**Task item**
For the entries that follow, count the lines containing the string "platform" and write only the number.

**Entries provided**
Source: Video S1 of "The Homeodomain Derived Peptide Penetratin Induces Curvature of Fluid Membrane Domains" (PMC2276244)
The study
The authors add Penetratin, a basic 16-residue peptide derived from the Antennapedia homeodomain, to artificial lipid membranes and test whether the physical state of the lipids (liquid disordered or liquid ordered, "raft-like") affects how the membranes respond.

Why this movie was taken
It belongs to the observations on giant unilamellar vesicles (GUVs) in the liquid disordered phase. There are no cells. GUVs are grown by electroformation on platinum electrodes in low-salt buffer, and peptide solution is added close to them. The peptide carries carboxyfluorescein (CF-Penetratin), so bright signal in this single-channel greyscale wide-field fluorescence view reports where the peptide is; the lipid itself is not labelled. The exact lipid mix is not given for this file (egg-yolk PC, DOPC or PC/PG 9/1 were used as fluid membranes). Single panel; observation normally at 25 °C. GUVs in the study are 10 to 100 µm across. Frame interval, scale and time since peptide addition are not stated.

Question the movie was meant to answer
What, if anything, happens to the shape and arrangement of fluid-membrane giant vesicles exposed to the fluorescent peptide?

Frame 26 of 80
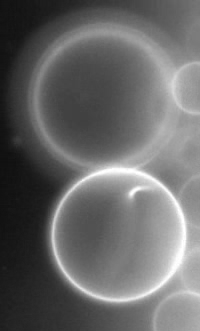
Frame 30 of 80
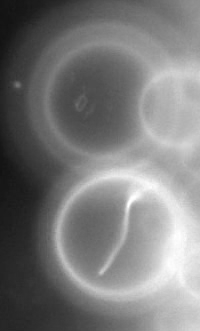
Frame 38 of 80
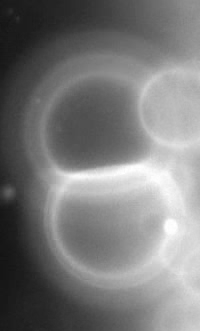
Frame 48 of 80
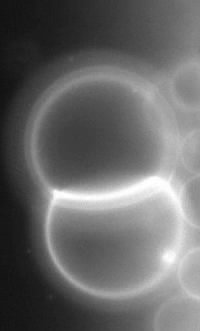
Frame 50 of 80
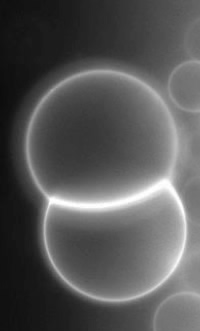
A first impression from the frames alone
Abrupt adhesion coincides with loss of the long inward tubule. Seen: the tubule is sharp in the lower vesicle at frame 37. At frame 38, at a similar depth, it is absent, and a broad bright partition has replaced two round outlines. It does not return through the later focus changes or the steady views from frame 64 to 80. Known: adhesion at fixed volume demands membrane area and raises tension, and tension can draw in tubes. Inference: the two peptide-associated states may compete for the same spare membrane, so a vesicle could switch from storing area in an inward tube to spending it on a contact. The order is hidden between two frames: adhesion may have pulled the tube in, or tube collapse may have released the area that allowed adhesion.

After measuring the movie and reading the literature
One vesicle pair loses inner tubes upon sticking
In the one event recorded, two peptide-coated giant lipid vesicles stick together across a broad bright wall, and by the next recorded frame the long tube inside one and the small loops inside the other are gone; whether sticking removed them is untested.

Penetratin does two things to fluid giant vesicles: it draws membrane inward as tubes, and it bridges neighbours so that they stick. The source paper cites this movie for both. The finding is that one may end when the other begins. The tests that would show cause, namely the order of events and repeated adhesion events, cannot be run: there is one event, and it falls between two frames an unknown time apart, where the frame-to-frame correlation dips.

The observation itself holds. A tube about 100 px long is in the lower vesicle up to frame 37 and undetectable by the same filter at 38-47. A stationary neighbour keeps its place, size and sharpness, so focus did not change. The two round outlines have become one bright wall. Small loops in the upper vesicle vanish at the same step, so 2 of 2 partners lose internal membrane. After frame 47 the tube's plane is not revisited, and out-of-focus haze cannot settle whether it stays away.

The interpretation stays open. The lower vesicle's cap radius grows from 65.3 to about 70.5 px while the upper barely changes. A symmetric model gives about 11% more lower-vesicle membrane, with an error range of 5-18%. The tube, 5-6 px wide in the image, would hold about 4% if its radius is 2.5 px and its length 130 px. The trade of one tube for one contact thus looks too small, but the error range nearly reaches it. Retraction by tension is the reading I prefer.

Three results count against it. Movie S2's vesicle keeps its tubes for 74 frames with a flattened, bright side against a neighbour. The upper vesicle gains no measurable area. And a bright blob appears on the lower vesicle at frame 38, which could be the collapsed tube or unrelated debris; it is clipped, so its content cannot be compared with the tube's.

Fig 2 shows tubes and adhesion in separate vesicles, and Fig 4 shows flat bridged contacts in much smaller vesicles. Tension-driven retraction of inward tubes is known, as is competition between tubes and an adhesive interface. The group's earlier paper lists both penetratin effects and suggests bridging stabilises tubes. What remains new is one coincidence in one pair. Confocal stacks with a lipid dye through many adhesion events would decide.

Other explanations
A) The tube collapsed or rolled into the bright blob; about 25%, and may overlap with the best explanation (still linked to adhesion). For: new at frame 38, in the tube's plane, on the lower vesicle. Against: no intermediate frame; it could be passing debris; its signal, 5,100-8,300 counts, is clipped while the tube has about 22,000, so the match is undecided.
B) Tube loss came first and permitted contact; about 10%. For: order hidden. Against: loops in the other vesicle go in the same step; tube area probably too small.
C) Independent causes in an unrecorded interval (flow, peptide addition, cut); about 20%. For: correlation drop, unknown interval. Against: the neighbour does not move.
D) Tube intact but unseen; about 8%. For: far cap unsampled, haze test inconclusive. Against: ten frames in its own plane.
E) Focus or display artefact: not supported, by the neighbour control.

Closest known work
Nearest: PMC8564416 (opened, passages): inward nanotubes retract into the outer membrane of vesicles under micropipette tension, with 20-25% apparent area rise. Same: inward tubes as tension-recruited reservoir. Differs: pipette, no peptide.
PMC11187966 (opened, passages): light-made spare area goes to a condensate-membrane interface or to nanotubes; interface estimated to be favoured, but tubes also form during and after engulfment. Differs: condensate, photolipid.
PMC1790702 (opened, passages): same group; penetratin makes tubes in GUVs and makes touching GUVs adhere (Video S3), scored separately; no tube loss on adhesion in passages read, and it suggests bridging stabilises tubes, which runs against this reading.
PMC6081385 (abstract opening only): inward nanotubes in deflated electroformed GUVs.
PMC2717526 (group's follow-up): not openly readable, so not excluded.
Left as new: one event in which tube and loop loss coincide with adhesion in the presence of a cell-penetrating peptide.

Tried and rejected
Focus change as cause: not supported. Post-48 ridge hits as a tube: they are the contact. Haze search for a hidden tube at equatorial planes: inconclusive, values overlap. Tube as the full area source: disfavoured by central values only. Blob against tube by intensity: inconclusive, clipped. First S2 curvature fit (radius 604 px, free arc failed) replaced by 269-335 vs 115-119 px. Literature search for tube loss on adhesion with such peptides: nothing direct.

* * *

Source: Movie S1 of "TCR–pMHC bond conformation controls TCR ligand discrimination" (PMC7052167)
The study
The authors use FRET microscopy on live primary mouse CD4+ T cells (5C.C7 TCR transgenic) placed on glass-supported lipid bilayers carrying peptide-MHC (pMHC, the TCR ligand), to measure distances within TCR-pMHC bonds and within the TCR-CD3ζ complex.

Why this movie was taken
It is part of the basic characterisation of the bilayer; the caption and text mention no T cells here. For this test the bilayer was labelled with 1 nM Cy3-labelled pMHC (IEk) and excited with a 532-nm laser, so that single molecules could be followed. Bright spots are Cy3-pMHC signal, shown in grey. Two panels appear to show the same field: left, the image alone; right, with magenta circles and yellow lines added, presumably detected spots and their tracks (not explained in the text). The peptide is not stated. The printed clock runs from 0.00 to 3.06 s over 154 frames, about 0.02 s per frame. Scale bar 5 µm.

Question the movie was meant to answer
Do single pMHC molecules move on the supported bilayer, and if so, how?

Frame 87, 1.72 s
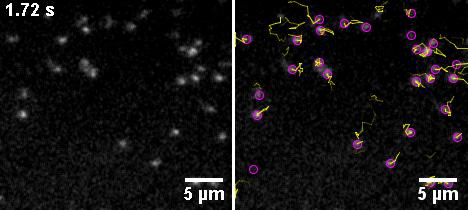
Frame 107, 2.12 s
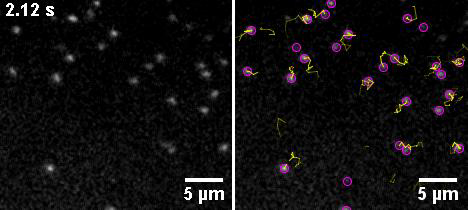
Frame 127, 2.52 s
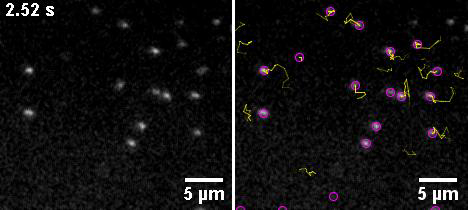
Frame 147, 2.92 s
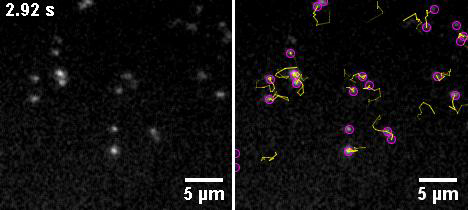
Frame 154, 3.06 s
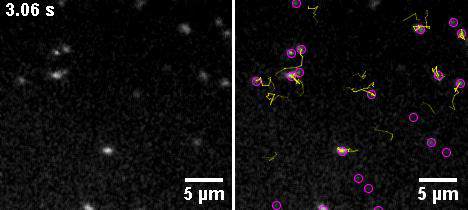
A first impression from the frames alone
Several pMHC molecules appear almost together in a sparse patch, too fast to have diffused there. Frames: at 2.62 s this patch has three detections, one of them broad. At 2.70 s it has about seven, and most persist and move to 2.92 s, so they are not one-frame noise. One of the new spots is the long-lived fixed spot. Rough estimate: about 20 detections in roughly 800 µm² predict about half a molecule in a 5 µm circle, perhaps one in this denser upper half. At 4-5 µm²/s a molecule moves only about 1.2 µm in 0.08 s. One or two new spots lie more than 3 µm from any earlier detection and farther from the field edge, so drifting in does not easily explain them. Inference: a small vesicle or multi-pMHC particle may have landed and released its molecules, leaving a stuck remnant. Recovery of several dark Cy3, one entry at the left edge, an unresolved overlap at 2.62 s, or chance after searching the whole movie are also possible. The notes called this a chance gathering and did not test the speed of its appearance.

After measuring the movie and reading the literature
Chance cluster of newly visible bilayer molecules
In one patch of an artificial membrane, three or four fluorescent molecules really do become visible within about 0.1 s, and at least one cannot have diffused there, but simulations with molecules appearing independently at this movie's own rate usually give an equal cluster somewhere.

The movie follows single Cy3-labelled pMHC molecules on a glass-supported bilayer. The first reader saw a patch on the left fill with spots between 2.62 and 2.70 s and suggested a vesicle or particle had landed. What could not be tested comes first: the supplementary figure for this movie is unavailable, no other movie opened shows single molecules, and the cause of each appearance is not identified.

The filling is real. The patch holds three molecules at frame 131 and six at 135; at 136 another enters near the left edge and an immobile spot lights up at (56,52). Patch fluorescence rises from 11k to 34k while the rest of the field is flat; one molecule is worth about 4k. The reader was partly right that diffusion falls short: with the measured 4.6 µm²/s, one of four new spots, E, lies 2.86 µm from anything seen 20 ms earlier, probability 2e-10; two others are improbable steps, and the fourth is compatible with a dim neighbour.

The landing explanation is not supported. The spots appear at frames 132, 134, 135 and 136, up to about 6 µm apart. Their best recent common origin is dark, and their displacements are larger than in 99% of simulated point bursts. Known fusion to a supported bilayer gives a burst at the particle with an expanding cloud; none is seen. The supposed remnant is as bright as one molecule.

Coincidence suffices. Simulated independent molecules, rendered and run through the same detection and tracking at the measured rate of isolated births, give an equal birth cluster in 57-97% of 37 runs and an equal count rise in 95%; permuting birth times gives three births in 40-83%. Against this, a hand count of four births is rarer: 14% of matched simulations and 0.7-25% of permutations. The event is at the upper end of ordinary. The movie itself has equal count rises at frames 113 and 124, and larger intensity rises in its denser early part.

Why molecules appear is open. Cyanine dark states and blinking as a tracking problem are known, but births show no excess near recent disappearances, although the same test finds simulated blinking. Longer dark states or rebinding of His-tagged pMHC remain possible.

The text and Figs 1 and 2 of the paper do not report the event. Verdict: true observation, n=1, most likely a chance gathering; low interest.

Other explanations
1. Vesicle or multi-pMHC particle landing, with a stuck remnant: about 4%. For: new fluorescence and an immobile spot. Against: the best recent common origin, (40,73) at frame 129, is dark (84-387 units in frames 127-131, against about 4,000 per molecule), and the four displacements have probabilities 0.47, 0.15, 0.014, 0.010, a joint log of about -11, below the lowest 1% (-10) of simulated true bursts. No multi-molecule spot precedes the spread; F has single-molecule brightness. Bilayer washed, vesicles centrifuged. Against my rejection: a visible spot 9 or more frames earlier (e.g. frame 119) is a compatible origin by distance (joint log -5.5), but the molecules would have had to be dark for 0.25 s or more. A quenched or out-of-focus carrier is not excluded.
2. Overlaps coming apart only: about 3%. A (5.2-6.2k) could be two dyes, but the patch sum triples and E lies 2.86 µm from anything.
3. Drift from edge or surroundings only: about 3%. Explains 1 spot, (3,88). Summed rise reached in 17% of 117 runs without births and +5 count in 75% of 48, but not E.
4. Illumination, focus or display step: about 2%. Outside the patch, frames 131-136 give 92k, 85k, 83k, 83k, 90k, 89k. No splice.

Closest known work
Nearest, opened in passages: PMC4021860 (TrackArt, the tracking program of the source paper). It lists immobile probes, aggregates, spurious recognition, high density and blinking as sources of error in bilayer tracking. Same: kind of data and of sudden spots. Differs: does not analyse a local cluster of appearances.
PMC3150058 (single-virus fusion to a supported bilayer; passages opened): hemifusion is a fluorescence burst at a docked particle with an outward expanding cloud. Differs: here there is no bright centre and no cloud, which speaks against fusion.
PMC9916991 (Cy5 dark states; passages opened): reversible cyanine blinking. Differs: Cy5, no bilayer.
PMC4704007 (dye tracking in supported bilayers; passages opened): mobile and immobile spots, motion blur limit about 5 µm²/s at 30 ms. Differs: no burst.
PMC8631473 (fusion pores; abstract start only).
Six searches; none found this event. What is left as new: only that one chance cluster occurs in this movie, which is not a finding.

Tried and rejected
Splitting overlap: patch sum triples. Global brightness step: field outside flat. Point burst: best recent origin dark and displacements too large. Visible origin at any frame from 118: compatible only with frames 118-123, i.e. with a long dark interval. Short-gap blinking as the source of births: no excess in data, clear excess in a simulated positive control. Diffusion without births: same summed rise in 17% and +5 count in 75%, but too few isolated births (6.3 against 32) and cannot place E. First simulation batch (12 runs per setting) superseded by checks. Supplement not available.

---

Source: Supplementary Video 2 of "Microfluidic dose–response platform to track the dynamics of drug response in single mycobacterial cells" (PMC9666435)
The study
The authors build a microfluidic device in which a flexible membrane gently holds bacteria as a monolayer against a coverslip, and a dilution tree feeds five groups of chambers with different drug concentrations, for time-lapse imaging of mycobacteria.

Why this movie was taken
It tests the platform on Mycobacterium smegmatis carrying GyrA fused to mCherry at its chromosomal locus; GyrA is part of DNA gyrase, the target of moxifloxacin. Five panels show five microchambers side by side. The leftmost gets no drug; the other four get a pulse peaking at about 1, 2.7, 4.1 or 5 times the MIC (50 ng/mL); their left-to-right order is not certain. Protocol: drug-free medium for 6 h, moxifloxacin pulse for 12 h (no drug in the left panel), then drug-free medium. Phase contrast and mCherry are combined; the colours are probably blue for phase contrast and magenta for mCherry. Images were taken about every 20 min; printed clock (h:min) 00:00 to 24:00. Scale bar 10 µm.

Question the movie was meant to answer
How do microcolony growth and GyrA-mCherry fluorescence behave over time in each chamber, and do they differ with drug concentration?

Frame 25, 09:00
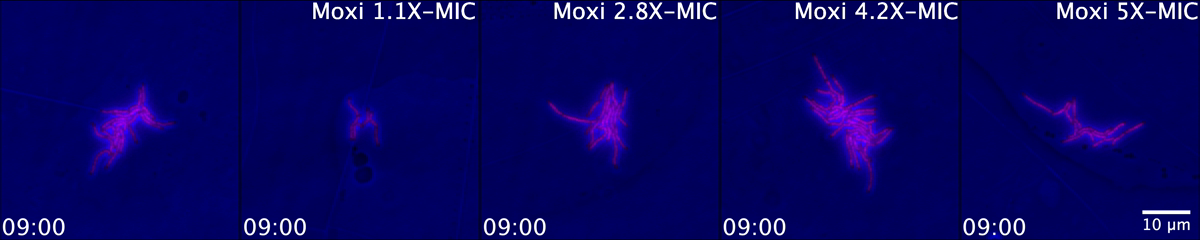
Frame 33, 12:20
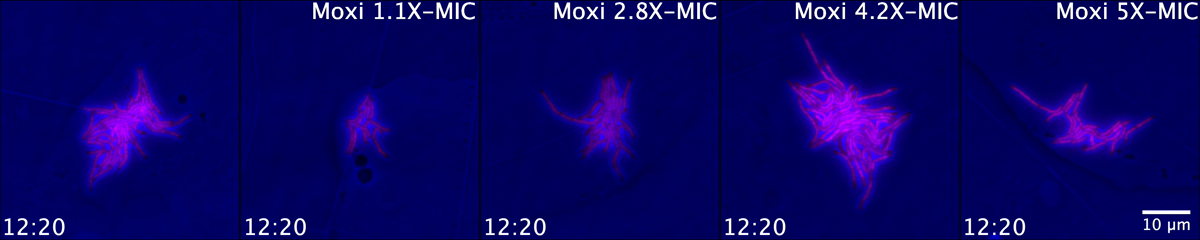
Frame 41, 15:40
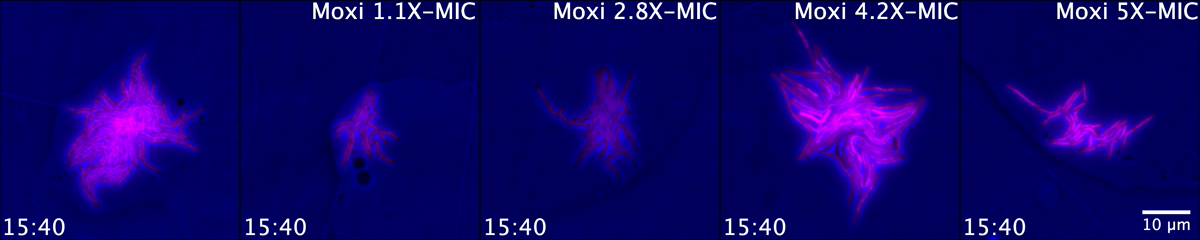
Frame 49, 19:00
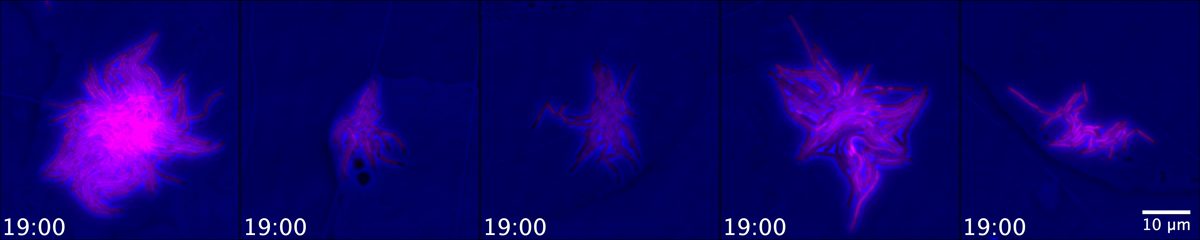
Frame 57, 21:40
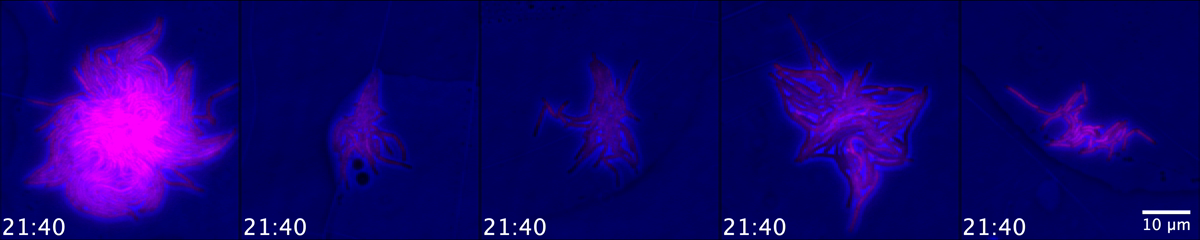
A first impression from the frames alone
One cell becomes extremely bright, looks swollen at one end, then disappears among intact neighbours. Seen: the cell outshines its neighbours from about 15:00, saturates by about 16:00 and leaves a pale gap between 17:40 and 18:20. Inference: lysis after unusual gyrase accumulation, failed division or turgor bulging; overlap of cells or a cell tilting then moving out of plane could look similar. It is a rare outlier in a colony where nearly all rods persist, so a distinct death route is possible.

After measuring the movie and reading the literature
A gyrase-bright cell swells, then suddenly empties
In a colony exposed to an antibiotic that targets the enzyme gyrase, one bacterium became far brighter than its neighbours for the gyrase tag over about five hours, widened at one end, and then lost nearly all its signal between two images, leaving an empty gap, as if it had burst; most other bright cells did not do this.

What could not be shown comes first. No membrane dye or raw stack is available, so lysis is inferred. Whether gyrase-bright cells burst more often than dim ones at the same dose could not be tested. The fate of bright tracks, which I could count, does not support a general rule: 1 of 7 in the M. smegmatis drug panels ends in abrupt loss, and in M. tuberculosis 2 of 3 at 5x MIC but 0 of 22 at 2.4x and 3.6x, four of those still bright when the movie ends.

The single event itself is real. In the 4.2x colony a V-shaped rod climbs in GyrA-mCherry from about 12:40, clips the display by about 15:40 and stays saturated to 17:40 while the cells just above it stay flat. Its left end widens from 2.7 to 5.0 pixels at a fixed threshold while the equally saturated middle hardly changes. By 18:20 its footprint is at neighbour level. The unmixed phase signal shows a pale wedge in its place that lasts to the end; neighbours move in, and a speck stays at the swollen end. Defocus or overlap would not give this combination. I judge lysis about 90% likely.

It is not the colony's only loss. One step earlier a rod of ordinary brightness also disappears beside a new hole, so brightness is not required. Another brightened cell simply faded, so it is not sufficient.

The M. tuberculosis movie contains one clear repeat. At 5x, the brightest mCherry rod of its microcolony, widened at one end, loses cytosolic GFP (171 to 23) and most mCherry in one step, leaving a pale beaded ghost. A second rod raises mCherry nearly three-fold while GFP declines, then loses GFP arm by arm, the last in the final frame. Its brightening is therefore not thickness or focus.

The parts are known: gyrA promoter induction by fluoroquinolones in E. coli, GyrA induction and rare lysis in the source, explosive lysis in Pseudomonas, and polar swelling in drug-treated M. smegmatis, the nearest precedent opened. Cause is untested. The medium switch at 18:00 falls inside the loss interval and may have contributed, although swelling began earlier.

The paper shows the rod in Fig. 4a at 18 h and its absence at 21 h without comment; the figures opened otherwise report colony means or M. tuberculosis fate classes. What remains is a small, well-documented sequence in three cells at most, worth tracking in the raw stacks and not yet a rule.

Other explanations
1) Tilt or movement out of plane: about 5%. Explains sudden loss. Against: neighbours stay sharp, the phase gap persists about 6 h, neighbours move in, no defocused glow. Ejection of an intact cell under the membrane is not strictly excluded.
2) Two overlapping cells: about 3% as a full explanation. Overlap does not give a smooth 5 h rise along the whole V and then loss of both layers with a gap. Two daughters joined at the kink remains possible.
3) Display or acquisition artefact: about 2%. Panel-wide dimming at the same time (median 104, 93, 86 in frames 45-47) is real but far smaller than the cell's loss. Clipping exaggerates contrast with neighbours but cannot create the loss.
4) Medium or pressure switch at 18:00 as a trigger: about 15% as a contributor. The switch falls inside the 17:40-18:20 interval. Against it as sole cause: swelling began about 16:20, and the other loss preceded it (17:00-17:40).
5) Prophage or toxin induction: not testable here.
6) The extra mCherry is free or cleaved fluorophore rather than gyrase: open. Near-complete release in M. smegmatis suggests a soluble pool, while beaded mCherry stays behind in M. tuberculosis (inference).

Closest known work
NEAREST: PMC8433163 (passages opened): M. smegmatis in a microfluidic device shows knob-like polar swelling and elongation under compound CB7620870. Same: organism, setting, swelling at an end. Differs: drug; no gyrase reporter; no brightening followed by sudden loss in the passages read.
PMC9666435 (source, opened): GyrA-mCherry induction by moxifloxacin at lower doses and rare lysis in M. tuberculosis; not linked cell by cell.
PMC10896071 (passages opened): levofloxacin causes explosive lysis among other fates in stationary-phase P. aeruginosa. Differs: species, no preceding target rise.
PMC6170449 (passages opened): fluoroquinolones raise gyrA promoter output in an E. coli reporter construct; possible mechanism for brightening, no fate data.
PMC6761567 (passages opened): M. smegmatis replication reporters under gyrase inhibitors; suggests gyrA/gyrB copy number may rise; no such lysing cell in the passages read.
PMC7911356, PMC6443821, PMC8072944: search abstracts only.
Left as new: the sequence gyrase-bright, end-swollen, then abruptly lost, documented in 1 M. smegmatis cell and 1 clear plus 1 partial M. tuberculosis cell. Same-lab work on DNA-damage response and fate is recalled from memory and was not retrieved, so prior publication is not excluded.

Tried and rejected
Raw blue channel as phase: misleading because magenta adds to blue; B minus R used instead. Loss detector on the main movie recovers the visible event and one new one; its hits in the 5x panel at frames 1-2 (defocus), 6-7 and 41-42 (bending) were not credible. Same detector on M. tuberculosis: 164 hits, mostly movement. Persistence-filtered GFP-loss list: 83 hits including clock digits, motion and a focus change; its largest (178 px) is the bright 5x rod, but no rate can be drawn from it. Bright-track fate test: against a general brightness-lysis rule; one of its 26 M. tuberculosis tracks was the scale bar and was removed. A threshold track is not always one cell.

**Answer below**
2